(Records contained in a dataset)
********************

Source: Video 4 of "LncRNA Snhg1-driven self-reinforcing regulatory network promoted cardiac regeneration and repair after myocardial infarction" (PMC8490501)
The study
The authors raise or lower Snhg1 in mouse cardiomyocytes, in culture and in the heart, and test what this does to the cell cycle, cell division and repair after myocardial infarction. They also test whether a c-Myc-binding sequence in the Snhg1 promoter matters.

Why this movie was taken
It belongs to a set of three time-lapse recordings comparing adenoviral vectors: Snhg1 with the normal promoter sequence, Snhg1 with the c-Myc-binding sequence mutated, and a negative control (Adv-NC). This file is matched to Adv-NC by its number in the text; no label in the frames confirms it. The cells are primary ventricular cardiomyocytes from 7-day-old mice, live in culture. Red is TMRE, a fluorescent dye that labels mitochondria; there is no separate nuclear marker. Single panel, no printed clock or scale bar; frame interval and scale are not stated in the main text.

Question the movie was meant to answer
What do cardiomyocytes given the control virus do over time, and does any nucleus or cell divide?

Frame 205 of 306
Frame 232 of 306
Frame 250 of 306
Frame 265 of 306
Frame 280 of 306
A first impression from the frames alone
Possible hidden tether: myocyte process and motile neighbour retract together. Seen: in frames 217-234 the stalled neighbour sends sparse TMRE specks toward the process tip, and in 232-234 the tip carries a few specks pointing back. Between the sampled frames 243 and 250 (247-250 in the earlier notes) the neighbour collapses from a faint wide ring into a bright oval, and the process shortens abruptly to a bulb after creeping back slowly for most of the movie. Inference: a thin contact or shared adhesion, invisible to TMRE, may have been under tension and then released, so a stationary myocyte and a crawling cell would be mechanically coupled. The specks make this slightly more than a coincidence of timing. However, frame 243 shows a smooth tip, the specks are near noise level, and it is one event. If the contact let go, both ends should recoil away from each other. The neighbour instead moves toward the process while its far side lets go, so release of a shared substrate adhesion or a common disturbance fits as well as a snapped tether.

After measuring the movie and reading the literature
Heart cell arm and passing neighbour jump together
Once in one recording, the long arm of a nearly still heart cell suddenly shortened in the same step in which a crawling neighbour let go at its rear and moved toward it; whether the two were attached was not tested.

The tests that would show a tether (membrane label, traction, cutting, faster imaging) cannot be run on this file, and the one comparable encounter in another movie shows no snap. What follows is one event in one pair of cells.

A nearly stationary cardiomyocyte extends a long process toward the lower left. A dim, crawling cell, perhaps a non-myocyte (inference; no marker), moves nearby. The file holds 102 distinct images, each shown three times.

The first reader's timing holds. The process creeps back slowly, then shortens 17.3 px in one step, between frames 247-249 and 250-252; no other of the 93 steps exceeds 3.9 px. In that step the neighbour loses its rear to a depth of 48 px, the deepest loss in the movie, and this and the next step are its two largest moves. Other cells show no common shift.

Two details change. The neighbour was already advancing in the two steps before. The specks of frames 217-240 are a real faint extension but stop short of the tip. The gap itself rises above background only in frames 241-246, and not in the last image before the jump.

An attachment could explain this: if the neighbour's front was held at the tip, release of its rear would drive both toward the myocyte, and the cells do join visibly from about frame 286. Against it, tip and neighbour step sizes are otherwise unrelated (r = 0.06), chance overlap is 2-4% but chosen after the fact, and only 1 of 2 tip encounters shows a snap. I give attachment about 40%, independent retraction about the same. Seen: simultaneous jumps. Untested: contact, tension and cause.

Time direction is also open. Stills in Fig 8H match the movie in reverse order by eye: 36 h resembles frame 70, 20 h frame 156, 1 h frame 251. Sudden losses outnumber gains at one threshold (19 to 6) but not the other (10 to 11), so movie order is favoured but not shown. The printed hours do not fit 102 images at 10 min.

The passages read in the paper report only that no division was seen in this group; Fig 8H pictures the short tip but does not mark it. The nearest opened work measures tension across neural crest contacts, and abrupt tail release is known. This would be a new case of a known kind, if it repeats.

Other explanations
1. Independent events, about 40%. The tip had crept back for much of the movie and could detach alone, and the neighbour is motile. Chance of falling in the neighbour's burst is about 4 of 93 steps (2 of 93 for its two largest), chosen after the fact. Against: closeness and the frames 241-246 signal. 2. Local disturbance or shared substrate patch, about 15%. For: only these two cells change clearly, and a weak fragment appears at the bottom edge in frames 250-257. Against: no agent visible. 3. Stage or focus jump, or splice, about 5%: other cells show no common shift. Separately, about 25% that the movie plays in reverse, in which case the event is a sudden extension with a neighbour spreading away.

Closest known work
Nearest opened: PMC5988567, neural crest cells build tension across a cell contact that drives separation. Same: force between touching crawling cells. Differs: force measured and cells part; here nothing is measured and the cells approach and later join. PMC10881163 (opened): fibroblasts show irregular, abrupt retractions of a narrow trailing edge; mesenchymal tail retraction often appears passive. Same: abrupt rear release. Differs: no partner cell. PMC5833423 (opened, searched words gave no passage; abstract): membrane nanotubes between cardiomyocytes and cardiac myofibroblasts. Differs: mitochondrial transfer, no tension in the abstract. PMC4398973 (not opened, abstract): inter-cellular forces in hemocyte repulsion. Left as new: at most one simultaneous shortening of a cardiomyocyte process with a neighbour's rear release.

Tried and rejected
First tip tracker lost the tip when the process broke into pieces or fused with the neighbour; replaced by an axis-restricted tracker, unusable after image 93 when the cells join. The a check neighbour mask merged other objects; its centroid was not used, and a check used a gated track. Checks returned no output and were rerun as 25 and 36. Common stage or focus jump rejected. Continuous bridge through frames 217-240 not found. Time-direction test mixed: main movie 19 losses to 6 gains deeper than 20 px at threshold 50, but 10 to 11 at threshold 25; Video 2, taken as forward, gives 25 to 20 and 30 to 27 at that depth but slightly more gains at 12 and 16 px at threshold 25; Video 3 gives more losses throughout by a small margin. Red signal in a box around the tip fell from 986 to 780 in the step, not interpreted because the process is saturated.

********************

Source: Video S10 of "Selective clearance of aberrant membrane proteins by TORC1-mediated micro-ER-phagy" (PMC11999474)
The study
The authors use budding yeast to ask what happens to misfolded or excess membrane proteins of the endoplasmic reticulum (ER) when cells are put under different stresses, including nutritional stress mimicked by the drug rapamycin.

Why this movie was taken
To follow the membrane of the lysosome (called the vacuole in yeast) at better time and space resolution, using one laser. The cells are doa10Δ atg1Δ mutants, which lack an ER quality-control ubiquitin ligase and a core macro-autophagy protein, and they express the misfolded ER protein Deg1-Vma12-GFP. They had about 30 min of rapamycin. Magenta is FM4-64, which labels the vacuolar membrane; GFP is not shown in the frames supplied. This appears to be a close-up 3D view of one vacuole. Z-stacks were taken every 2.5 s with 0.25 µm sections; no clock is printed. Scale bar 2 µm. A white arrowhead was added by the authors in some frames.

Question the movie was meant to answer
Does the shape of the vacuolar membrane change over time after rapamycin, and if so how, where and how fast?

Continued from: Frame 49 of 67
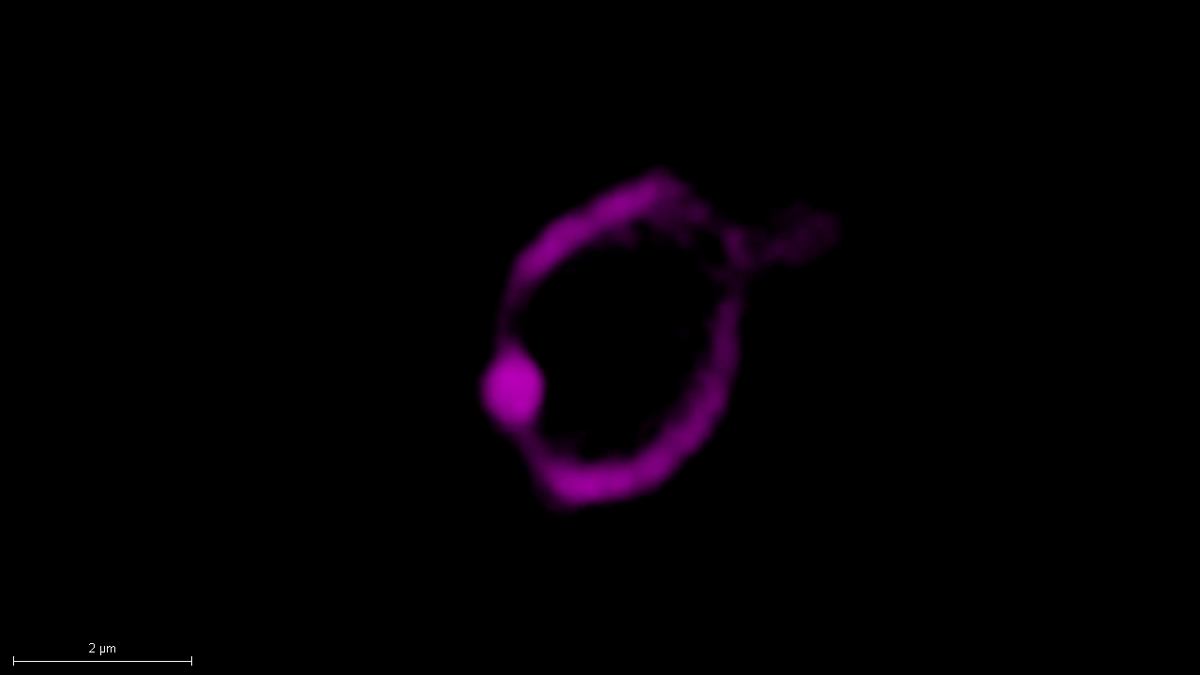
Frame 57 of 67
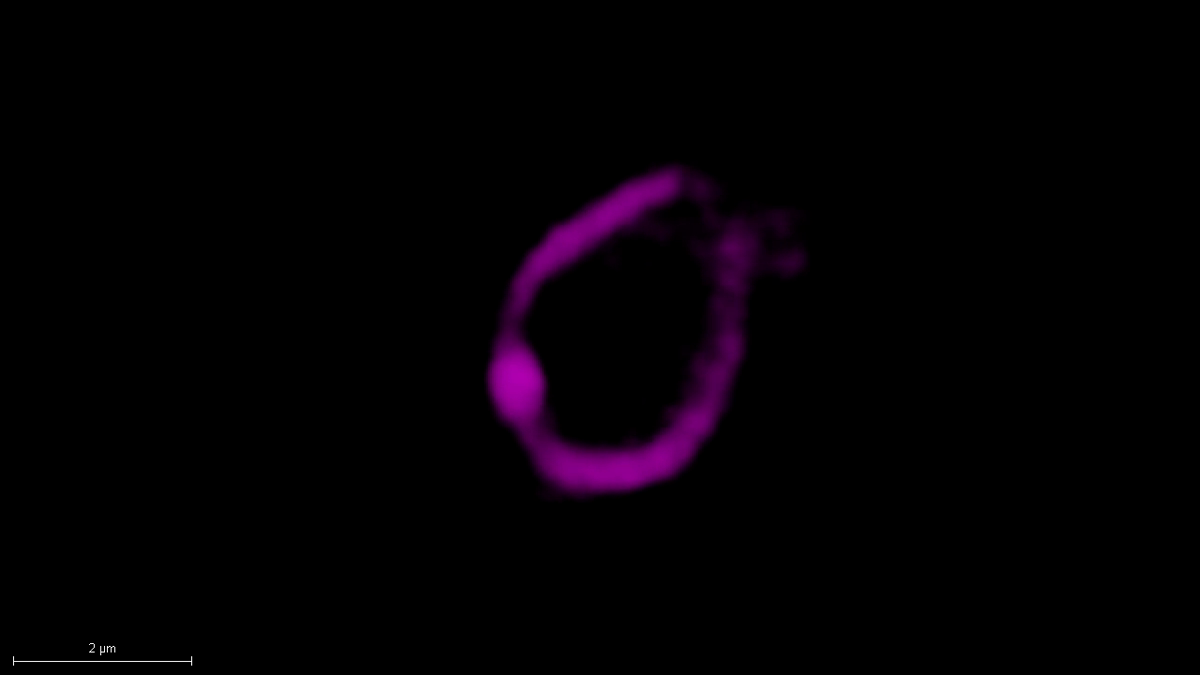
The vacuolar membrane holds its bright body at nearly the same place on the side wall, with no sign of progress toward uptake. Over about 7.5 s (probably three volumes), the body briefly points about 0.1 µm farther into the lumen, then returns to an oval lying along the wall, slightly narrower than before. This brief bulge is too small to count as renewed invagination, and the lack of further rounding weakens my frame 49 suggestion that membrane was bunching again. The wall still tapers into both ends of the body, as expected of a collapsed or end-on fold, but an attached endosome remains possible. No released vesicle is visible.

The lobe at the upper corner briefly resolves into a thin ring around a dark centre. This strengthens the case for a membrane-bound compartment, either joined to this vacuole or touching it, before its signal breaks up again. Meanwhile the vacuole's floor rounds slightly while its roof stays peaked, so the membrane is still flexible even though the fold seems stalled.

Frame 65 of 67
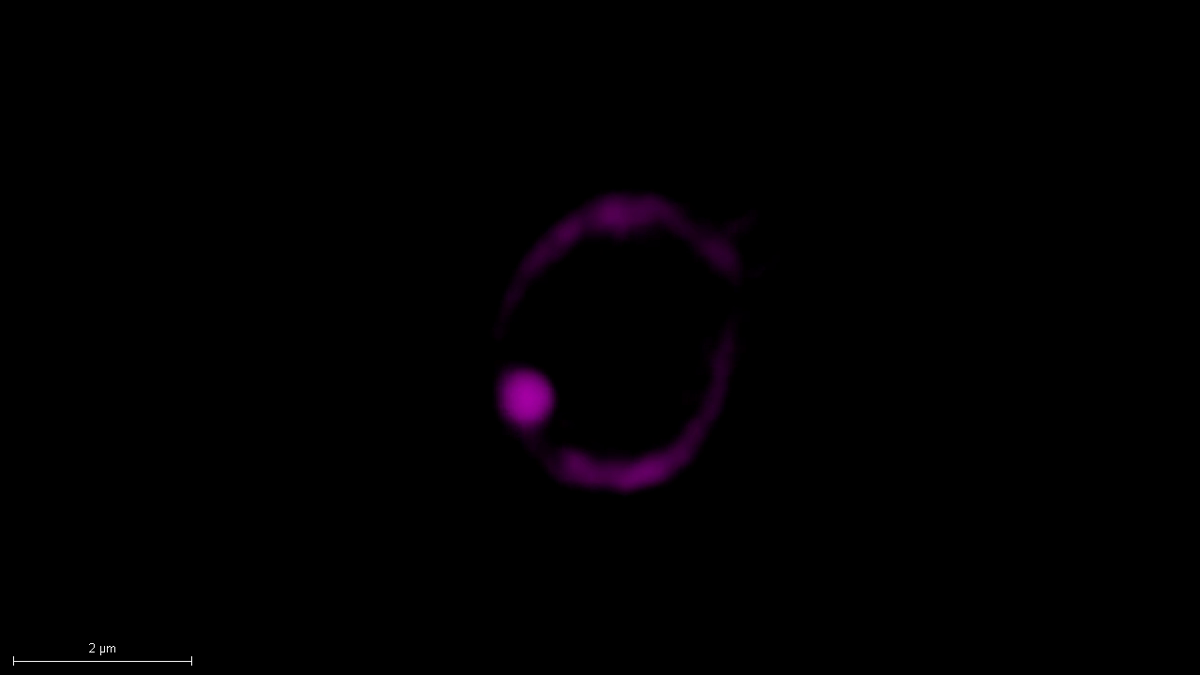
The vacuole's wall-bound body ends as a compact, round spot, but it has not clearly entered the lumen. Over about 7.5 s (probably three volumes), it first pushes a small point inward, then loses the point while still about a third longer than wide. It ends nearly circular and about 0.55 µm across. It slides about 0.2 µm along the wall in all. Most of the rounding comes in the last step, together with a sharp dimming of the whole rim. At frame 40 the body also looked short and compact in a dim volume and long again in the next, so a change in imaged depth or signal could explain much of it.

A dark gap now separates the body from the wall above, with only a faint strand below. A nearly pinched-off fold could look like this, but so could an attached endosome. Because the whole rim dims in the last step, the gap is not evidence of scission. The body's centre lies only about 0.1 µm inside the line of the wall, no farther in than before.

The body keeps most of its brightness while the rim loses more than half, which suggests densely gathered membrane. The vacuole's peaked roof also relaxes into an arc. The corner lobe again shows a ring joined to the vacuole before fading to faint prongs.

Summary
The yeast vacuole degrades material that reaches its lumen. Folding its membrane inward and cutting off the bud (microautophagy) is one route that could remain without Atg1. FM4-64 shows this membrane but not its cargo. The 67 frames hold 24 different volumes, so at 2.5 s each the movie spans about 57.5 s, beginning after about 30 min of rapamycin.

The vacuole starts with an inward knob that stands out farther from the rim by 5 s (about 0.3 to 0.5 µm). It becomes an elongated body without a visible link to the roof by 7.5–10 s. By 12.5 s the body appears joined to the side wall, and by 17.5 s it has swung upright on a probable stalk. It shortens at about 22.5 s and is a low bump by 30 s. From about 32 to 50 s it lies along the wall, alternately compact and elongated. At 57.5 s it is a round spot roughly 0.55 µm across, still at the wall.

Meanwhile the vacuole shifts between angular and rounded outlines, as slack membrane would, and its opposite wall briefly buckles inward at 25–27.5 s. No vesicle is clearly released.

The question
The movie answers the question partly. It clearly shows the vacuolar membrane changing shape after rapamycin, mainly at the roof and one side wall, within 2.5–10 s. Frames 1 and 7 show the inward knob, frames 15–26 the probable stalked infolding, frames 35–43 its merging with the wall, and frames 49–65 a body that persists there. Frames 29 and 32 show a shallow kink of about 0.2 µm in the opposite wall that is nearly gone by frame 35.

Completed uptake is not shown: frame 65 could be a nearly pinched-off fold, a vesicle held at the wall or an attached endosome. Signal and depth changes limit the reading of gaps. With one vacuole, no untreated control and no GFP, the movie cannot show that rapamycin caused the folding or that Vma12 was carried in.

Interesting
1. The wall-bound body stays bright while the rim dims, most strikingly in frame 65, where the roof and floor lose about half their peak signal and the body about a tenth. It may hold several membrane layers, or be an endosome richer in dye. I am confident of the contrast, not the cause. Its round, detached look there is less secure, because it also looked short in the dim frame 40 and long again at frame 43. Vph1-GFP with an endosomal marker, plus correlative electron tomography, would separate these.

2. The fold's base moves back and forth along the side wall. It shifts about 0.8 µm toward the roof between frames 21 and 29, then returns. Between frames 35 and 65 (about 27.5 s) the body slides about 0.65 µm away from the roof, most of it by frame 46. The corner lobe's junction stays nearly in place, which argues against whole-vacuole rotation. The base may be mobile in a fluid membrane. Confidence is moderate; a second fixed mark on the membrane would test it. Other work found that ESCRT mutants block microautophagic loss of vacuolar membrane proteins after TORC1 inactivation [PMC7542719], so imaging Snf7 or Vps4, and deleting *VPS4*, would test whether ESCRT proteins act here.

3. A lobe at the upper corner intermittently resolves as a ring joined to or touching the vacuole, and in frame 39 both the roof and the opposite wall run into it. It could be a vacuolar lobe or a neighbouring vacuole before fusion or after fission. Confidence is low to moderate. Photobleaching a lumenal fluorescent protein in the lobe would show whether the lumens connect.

********************

- WORK REQUIRED
Determine the number of lines in the entries that hold the string "binding"; write that number and nothing else.

- EXERCISE OUTPUT
2